Al fin ocurría algo interesante. ¡Era tan divertido! Al principio, la gente tenía ganas de hablar todo el tiempo, de crear, de escribir, de sonreír, de pensar en cómo iban a cambiar sus vidas a partir de ahora. El planeta respiró y los animales salieron sin miedo, los mares estaban limpios y no había atascos. 

Sin embargo, todo fue cambiando con el paso del tiempo. Las personas se volvieron hurañas, empezaron a quejarse, hablaban de dictaduras y de libertad. Gumersindo tuvo la impresión de que la ignorancia iba creciendo a su alrededor a la velocidad del rayo. 

Cuando toda su familia se contagió, sonrió para sí. Él también lo tenía, pero se encontraba mejor que los demás, así que era el encargado de hacer la compra y pasear al perro. Total, nadie reparaba en ese muchacho regordete con cara de pánfilo.

Vio entonces otra película en la que había que pulsar un botón para resetear a la humanidad, y se le antojó la solución perfecta. Sus quince años no le habían proporcionado la experiencia de la vida de la que tanto hablaban los demás, pero tenía la suficiente para darse cuenta de que la gente de este mundo no valía la pena. 
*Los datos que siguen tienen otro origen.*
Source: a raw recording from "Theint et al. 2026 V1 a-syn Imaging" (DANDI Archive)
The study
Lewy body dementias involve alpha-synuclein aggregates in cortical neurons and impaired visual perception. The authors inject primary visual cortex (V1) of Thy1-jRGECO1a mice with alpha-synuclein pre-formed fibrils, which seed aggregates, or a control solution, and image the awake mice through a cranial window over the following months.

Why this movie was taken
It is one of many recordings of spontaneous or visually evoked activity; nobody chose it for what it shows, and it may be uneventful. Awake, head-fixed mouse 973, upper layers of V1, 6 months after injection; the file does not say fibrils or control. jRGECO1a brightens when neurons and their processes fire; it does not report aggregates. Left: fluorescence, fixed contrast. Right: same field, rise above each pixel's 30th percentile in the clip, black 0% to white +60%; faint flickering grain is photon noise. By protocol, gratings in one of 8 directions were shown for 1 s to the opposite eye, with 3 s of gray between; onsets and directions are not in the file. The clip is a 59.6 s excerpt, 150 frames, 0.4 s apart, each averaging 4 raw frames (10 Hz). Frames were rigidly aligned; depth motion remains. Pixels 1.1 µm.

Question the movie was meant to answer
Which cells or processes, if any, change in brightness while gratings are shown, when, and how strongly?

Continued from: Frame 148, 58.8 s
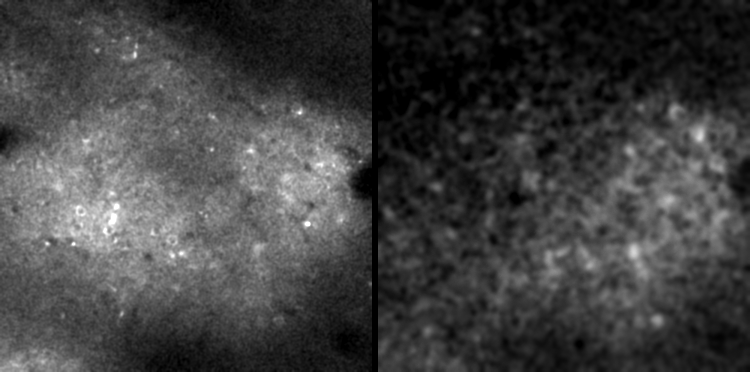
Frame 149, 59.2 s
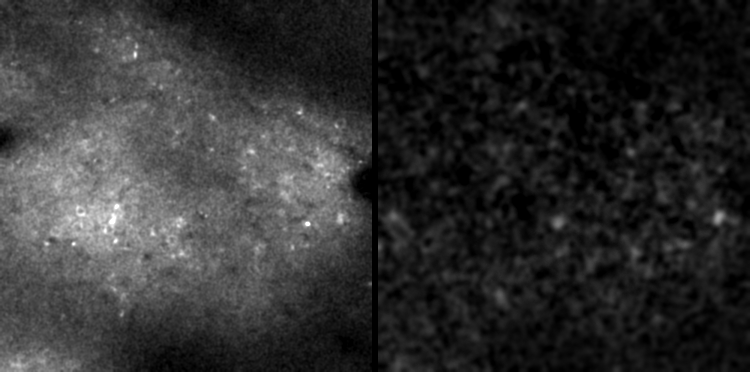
The shared drive ends and the neuropil signal mostly clears within 0.4 s, leaving two separate structures standing out. The rise falls from about 12% to 4% above rest, as expected when input stops and the sensor halves in about 0.11–0.18 s (PMC6181368). The structures near the right-hand vessel and the one beside the body below and right of centre lose most of their rise together, and a ring near the lower right dims in raw fluorescence with them. The left patch ring stays visible and the tissue texture is unchanged, so no depth shift is detectable.

Against the dim surroundings, a structure just right of the puncta patch rises to about +30% and one below the vessel, already raised at 58.8 s, stays near +35%. The first was also active at 32.4 s, so fresh spikes are the likelier cause; their decay should help tell.

Over the minute, most neurons fired in brief, shifting bursts without a grating rhythm. The exception is the central structure, whose onsets at 3.2, 7.2, 11.2, 15.2, 19.2, 27.2, 39.2, 47.2 and 55.2 s share one phase of the 4 s cycle. Its signal probably includes a response to gratings, strong for some presentations and weak or absent for others.

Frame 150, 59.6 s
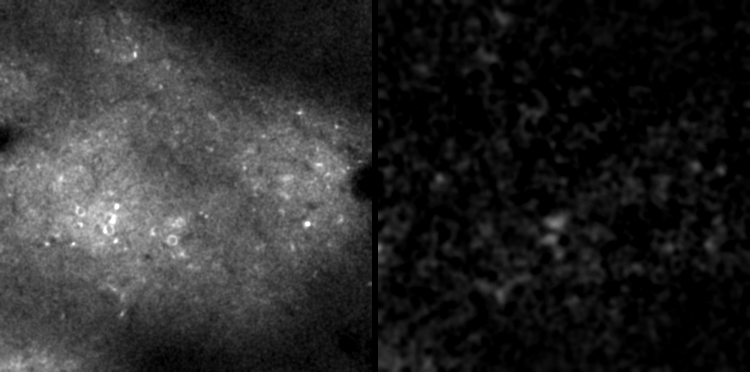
A small group of neurons or processes just right of the puncta patch is probably still active while the rest of the tissue dims further. The structure raised there at 59.2 s keeps roughly the same rise, about +30%, and looks broader. Just below it, the ring that fired at 14.0, 22.4 and 54.0 s gains a weaker rise and becomes much clearer in raw fluorescence. Its ring shape is faintly visible even when it is quiet and the tissue texture does not change, so weak firing of this probable soma explains the gain better than refocusing.

By 59.6 s the structure below the right-hand vessel has lost almost all its rise, an ordinary calcium clearance for jRGECO1a after a transient lasting about 0.8 s. The neuropil returns close to rest, so the last shared drive is over, and the group beside the patch is the only clear local activity left. Nothing in this frame ties it to a grating.

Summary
In upper V1, calcium enters neurons during spikes and strong synaptic input, so jRGECO1a reports both local firing and shared drive. Small sets of probable somata or processes fired in turn against dense neuropil. The central structure was active at 0.0 s and many times later. A ring just right of the puncta patch fired at 14.0 and 22.4 s and, with its neighbours, at 54.0 s; a ring beside the right-hand vessel fired at 12.4, 21.6 and 31.2 s, the last time almost alone.

Broad neuropil rises of about 7–13% peaked at 3.2, 6.4, 13–15, 29.6, 32.4, 34.8, 42.4, 44.8, 45.6, 52.4, 54.0 and 58.8 s, among others, separated by lulls, the deepest at 56.4–56.8 s. Several collapsed within 0.4 s. That needs no movement: in Thy1-jRGECO1a mice the sensor halves in about 0.11–0.18 s after visual responses (PMC6181368), and single structures here typically kept about a third of their rise after 0.4 s. A clear depth shift, seen in the texture between active structures, occurred at 2.8–3.6 s, and perhaps a small one at 7.6–8.0 s; smaller shifts could escape detection.

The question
Partly answered. One structure, near the centre, probably responds to gratings. Its onsets at 3.2, 7.2, 11.2, 15.2, 19.2, 27.2, 39.2, 47.2 and 55.2 s share one phase of the 4 s cycle. The stronger responses reach +50–60% and last about 0.8–1.6 s; others are weak, and it is silent at 31.2, 35.2, 43.2 and 51.2 s, as direction preference could produce. It also fires off the cycle at 50.0 and 52.0 s. The upper-right ring (4.0, 12.0, 20.4, 32.0 and 55.6 s) and a few weaker structures follow the cycle less securely. Most other strong transients, also near or above +60%, and the broad neuropil rises show no 4 s rhythm. Recordings from two other mice viewing gratings show it plainly: about 25–45% of their active structures were locked to 4 s, against about 8% here and 2–3% in this mouse's spontaneous recordings. Without onset times and directions, tuning cannot be judged, nor can any fibril effect.

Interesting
1. The central structure's rhythm suggests visual drive. The fine texture of the tissue also varied slightly with the 4 s cycle, so a small brain movement at each grating, or weak unmarked responses, could contribute; sideways position and the isolated stable punctum did not vary with it. Confidence in the rhythm is high, in visual firing moderate. Grating timestamps and a calcium-insensitive second label would settle it.

2. The body below and right of centre fired often: 21.2, 26.8, 33.2, 40.8, 42.4, 50.4, 52.4 and 57.6 s. It may be an unusually active neuron. Confidence that it fires: fairly high; that gratings drive it: low. Its timing against grating onsets and running would test this.

3. Structures just right of the patch were active in turn at 45.2–45.6 s, together at 54.0 s, and partly again at 59.6 s. They could share local input or include parts of one cell; their unequal decay argues mildly for separate units. Confidence is low to moderate. Faster imaging and correlations over many trials would test this.

4. The broad rises came irregularly, so arousal or running probably drives many of them. The missing rhythm is fairly sure, the cause is a guess. Pupil and running records would help.

Y pensaba en ese botón mágico, ensimismado, cada vez que tocaba las puertas del barrio sin guantes y tosía en las cestas de la compra. «Ojalá ese supuesto Dios le dé al botón, nos ahorraría todo este bochorno». Entornó los ojos y sonrió de lado.


Panel de metal con un botón y, sobre éste, la inscripción «Press to reset».